(SOURCE MATERIAL Opens)

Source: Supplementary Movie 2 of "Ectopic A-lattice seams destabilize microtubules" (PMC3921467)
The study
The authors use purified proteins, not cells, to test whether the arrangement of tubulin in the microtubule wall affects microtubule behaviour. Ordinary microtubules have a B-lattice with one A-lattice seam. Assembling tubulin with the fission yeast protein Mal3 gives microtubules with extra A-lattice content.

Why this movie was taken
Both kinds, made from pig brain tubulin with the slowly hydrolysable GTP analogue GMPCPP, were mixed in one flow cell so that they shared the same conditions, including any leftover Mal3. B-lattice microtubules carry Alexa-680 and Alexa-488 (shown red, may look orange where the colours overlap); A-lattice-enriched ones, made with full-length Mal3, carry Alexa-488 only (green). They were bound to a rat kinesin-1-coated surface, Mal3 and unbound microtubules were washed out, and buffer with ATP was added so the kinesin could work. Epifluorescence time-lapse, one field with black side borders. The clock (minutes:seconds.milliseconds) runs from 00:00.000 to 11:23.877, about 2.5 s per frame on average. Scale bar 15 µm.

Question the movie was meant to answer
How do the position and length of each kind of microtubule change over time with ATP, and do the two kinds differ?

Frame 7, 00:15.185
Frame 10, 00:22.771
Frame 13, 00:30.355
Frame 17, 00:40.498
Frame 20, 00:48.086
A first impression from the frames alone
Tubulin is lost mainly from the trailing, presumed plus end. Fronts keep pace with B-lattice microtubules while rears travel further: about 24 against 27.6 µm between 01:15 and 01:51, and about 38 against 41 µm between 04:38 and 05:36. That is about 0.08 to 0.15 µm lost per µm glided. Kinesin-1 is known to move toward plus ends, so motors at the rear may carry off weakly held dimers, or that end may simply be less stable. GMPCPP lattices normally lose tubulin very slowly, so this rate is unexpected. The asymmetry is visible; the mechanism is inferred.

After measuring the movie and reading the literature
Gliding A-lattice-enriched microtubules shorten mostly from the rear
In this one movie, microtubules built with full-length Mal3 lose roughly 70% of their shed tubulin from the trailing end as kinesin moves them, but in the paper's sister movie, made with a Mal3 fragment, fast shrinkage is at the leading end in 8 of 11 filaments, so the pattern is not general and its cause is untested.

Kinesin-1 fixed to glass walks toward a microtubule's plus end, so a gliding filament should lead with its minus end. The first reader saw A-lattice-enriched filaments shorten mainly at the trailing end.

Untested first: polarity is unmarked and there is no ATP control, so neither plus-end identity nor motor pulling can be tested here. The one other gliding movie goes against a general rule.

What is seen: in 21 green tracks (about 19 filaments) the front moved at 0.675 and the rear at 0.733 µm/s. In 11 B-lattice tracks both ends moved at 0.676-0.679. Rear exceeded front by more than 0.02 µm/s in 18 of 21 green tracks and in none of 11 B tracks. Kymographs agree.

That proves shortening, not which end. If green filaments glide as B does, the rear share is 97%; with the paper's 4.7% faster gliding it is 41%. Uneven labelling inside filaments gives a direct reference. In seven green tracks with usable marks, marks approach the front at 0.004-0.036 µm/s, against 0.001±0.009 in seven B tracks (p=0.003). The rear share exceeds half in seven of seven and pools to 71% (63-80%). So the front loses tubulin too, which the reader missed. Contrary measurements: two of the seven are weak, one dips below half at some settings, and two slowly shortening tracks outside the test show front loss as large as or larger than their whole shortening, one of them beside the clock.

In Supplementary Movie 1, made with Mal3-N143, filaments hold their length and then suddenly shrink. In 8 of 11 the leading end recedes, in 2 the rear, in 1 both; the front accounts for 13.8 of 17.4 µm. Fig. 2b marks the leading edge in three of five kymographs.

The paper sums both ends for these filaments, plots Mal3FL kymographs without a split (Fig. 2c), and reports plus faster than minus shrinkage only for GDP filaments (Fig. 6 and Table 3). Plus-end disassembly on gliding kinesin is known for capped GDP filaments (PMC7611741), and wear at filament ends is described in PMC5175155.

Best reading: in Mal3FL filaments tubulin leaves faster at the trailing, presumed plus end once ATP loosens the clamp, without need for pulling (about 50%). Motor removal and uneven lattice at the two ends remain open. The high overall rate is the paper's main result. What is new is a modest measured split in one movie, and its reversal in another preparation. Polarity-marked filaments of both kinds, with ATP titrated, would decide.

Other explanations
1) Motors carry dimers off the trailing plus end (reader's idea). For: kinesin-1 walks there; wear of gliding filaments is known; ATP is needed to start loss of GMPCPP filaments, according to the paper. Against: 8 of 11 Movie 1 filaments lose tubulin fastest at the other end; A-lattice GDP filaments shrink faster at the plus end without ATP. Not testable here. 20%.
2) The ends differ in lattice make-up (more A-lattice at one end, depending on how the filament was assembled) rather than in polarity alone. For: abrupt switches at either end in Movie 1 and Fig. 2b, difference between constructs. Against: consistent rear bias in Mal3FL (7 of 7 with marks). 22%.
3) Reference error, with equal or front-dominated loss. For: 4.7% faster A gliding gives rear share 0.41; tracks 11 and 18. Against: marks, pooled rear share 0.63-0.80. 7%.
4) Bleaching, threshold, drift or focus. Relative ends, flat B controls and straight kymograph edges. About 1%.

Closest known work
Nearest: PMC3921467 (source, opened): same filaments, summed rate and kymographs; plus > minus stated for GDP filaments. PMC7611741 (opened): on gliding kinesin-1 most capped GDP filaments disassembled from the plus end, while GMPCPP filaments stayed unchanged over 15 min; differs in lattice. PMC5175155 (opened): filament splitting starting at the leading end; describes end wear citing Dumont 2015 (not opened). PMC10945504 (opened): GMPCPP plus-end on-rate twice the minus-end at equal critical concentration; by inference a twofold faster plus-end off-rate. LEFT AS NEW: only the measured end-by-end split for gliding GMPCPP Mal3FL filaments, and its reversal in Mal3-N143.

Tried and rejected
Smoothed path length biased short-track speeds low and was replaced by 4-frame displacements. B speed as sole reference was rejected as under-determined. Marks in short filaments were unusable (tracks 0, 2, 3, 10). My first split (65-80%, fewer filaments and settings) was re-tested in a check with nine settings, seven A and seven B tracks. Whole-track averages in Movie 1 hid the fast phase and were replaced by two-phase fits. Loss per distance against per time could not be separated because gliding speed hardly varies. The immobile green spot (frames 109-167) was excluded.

(SOURCE MATERIAL Closes)

**EXERCISE DETAILS**:
Only an exact retyping of the full data will do.

**OUTPUT OF THE TASK**:
Source: Supplementary Movie 2 of "Ectopic A-lattice seams destabilize microtubules" (PMC3921467)
The study
The authors use purified proteins, not cells, to test whether the arrangement of tubulin in the microtubule wall affects microtubule behaviour. Ordinary microtubules have a B-lattice with one A-lattice seam. Assembling tubulin with the fission yeast protein Mal3 gives microtubules with extra A-lattice content.

Why this movie was taken
Both kinds, made from pig brain tubulin with the slowly hydrolysable GTP analogue GMPCPP, were mixed in one flow cell so that they shared the same conditions, including any leftover Mal3. B-lattice microtubules carry Alexa-680 and Alexa-488 (shown red, may look orange where the colours overlap); A-lattice-enriched ones, made with full-length Mal3, carry Alexa-488 only (green). They were bound to a rat kinesin-1-coated surface, Mal3 and unbound microtubules were washed out, and buffer with ATP was added so the kinesin could work. Epifluorescence time-lapse, one field with black side borders. The clock (minutes:seconds.milliseconds) runs from 00:00.000 to 11:23.877, about 2.5 s per frame on average. Scale bar 15 µm.

Question the movie was meant to answer
How do the position and length of each kind of microtubule change over time with ATP, and do the two kinds differ?

Frame 7, 00:15.185
Frame 10, 00:22.771
Frame 13, 00:30.355
Frame 17, 00:40.498
Frame 20, 00:48.086
A first impression from the frames alone
Tubulin is lost mainly from the trailing, presumed plus end. Fronts keep pace with B-lattice microtubules while rears travel further: about 24 against 27.6 µm between 01:15 and 01:51, and about 38 against 41 µm between 04:38 and 05:36. That is about 0.08 to 0.15 µm lost per µm glided. Kinesin-1 is known to move toward plus ends, so motors at the rear may carry off weakly held dimers, or that end may simply be less stable. GMPCPP lattices normally lose tubulin very slowly, so this rate is unexpected. The asymmetry is visible; the mechanism is inferred.

After measuring the movie and reading the literature
Gliding A-lattice-enriched microtubules shorten mostly from the rear
In this one movie, microtubules built with full-length Mal3 lose roughly 70% of their shed tubulin from the trailing end as kinesin moves them, but in the paper's sister movie, made with a Mal3 fragment, fast shrinkage is at the leading end in 8 of 11 filaments, so the pattern is not general and its cause is untested.

Kinesin-1 fixed to glass walks toward a microtubule's plus end, so a gliding filament should lead with its minus end. The first reader saw A-lattice-enriched filaments shorten mainly at the trailing end.

Untested first: polarity is unmarked and there is no ATP control, so neither plus-end identity nor motor pulling can be tested here. The one other gliding movie goes against a general rule.

What is seen: in 21 green tracks (about 19 filaments) the front moved at 0.675 and the rear at 0.733 µm/s. In 11 B-lattice tracks both ends moved at 0.676-0.679. Rear exceeded front by more than 0.02 µm/s in 18 of 21 green tracks and in none of 11 B tracks. Kymographs agree.

That proves shortening, not which end. If green filaments glide as B does, the rear share is 97%; with the paper's 4.7% faster gliding it is 41%. Uneven labelling inside filaments gives a direct reference. In seven green tracks with usable marks, marks approach the front at 0.004-0.036 µm/s, against 0.001±0.009 in seven B tracks (p=0.003). The rear share exceeds half in seven of seven and pools to 71% (63-80%). So the front loses tubulin too, which the reader missed. Contrary measurements: two of the seven are weak, one dips below half at some settings, and two slowly shortening tracks outside the test show front loss as large as or larger than their whole shortening, one of them beside the clock.

In Supplementary Movie 1, made with Mal3-N143, filaments hold their length and then suddenly shrink. In 8 of 11 the leading end recedes, in 2 the rear, in 1 both; the front accounts for 13.8 of 17.4 µm. Fig. 2b marks the leading edge in three of five kymographs.

The paper sums both ends for these filaments, plots Mal3FL kymographs without a split (Fig. 2c), and reports plus faster than minus shrinkage only for GDP filaments (Fig. 6 and Table 3). Plus-end disassembly on gliding kinesin is known for capped GDP filaments (PMC7611741), and wear at filament ends is described in PMC5175155.

Best reading: in Mal3FL filaments tubulin leaves faster at the trailing, presumed plus end once ATP loosens the clamp, without need for pulling (about 50%). Motor removal and uneven lattice at the two ends remain open. The high overall rate is the paper's main result. What is new is a modest measured split in one movie, and its reversal in another preparation. Polarity-marked filaments of both kinds, with ATP titrated, would decide.

Other explanations
1) Motors carry dimers off the trailing plus end (reader's idea). For: kinesin-1 walks there; wear of gliding filaments is known; ATP is needed to start loss of GMPCPP filaments, according to the paper. Against: 8 of 11 Movie 1 filaments lose tubulin fastest at the other end; A-lattice GDP filaments shrink faster at the plus end without ATP. Not testable here. 20%.
2) The ends differ in lattice make-up (more A-lattice at one end, depending on how the filament was assembled) rather than in polarity alone. For: abrupt switches at either end in Movie 1 and Fig. 2b, difference between constructs. Against: consistent rear bias in Mal3FL (7 of 7 with marks). 22%.
3) Reference error, with equal or front-dominated loss. For: 4.7% faster A gliding gives rear share 0.41; tracks 11 and 18. Against: marks, pooled rear share 0.63-0.80. 7%.
4) Bleaching, threshold, drift or focus. Relative ends, flat B controls and straight kymograph edges. About 1%.

Closest known work
Nearest: PMC3921467 (source, opened): same filaments, summed rate and kymographs; plus > minus stated for GDP filaments. PMC7611741 (opened): on gliding kinesin-1 most capped GDP filaments disassembled from the plus end, while GMPCPP filaments stayed unchanged over 15 min; differs in lattice. PMC5175155 (opened): filament splitting starting at the leading end; describes end wear citing Dumont 2015 (not opened). PMC10945504 (opened): GMPCPP plus-end on-rate twice the minus-end at equal critical concentration; by inference a twofold faster plus-end off-rate. LEFT AS NEW: only the measured end-by-end split for gliding GMPCPP Mal3FL filaments, and its reversal in Mal3-N143.

Tried and rejected
Smoothed path length biased short-track speeds low and was replaced by 4-frame displacements. B speed as sole reference was rejected as under-determined. Marks in short filaments were unusable (tracks 0, 2, 3, 10). My first split (65-80%, fewer filaments and settings) was re-tested in a check with nine settings, seven A and seven B tracks. Whole-track averages in Movie 1 hid the fast phase and were replaced by two-phase fits. Loss per distance against per time could not be separated because gliding speed hardly varies. The immobile green spot (frames 109-167) was excluded.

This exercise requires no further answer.